Boer, a graphic designer based in the Netherlands, decided to design his own font specifically for those with dyslexia called Dyslexie, which was recently made available for free download on his website (watch the video below to see what it looks like). Other designers have created another new font called OpenDyslexic, which can also be downloaded for free.
Both are based on similar concepts that potentially make it easier to discern letters — such as wider spacing between letters and weighted bottoms to indicate direction — and help those with dyslexia not confuse an “n” with a “u,” for example.
“I’ve gotten a lot of positive reactions,” Boer said. “A woman who is 68 said it felt like her eyes were opened for the first time.” Parents have told him that their children finally feel comfortable reading books, albeit those that use the font in paper or electronic format.
Companies such as Shell, KLM, Citibank, Pixar, Nintendo, and Talpa have purchased his font for their workers to use.
While downloading a new font may seem like a simple fix for dyslexia, experts in the field caution that more research is needed to determine whether such a change really works.
“Formatting changes in general do make a difference,” said Matthew Schneps, a former astrophysicist who now directs the laboratory for visual learning at the Univerity of Massachusetts Boston. “It helps people with dyslexia read more quickly and comprehend better, but not everyone benefits.”
He published a study last year involving 103 Massachusetts high school students with dyslexia, which found that reading text on a small electronic screen — a few lines at a time — helped increase reading speed and comprehension compared to reading numerous lines of text at once on a book page or computer monitor.
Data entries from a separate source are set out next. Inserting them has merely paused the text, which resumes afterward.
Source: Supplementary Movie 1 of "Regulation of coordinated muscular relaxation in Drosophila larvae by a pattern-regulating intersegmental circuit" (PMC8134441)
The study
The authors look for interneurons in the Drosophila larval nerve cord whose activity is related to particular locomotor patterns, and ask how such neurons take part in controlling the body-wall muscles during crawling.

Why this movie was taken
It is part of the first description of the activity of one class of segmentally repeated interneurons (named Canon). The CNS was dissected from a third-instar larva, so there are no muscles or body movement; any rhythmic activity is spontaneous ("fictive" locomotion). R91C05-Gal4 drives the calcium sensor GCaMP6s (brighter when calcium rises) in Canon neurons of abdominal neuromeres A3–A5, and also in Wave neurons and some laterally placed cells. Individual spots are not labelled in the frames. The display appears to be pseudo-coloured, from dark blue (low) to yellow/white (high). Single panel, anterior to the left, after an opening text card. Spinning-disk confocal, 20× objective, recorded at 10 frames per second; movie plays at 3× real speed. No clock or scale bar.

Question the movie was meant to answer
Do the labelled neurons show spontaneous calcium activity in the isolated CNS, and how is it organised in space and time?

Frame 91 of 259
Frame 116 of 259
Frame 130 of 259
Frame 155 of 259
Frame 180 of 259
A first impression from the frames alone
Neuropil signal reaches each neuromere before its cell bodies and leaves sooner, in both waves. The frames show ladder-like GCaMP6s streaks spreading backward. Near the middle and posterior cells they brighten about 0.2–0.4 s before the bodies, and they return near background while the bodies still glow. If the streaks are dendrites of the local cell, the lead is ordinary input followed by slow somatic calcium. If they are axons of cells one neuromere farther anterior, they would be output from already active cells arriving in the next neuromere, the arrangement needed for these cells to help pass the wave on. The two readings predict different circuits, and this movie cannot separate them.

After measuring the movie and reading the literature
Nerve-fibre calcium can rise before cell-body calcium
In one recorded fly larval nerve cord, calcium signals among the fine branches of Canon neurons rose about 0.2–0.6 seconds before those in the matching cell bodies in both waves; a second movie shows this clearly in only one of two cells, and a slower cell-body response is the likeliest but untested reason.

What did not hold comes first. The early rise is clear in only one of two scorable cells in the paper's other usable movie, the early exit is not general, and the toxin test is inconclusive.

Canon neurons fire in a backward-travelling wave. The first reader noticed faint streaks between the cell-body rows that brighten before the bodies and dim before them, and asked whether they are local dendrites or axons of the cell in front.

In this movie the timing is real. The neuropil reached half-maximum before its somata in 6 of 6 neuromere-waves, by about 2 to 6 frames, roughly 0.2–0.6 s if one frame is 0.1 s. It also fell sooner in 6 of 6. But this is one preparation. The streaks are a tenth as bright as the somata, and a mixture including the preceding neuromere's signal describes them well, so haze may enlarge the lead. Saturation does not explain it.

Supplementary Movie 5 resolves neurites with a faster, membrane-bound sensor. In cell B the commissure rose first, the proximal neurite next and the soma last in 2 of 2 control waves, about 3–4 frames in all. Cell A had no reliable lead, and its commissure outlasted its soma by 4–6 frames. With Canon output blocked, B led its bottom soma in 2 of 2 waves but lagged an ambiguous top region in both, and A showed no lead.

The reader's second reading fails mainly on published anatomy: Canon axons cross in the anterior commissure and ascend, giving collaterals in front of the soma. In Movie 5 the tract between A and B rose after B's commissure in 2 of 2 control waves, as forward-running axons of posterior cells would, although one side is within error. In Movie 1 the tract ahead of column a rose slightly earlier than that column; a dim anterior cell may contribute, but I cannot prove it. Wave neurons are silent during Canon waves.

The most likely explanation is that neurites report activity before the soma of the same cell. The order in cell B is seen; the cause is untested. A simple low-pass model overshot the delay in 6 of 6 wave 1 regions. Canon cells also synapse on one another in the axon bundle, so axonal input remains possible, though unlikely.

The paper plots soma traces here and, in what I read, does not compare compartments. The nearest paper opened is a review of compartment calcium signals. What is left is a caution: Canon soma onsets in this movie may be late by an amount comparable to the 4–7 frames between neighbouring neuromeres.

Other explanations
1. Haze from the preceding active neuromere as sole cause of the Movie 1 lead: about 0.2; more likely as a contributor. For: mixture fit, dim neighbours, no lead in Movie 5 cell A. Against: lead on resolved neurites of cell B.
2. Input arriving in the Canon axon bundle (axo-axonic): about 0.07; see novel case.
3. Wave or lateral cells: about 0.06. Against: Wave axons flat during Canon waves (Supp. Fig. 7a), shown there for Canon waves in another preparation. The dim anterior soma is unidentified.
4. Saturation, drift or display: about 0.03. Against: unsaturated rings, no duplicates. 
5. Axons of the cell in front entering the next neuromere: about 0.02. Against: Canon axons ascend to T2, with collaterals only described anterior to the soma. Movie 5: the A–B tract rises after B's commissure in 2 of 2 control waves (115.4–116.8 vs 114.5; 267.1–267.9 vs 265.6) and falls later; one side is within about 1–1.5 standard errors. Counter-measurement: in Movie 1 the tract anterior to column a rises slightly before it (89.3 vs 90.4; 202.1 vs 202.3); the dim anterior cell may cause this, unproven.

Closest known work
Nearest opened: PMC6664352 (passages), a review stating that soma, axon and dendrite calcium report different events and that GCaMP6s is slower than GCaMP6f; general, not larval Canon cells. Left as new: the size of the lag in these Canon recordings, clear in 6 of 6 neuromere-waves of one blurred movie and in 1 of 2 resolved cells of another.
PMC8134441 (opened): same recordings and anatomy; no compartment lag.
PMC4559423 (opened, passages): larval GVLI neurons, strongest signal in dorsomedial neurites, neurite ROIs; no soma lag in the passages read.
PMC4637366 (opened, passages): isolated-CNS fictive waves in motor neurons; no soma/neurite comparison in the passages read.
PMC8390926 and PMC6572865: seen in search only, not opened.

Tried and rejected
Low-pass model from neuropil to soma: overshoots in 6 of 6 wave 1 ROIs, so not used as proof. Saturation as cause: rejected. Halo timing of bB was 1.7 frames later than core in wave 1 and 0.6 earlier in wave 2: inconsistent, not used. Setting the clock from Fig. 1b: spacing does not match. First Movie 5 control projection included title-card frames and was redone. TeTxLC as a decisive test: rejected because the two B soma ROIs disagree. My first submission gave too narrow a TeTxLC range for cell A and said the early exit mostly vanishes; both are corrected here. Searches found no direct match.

Schneps, who has dyslexia, designed the study after accidentally discovering that it was easier for him to read scientific papers on his smartphone.
Rigorous studies testing the new fonts designed for dyslexia are lacking, Schneps said. He is currently conducting research on teens and young adults to see whether fonts with weighted bottoms, less symmetrical shapes, and more spacing improves reading efficiency. The study will use eye tracking to see whether a word needs to be scanned more than once. Boer said French researchers are set to publish results on a similarly-designed study using his Dyslexie font within the next few months.
“Some people will find improvement with new fonts,” Schneps said, “while others won’t because there are different causes of dyslexia involving different brain regions.” But there’s no harm in people testing whether a font works for them individually by giving it a try, he added.
“For me, I prefer a font I’m more familiar with,” Schneps said. “But I’m old, and if I introduce something different, it’s hard for my brain to get used to.”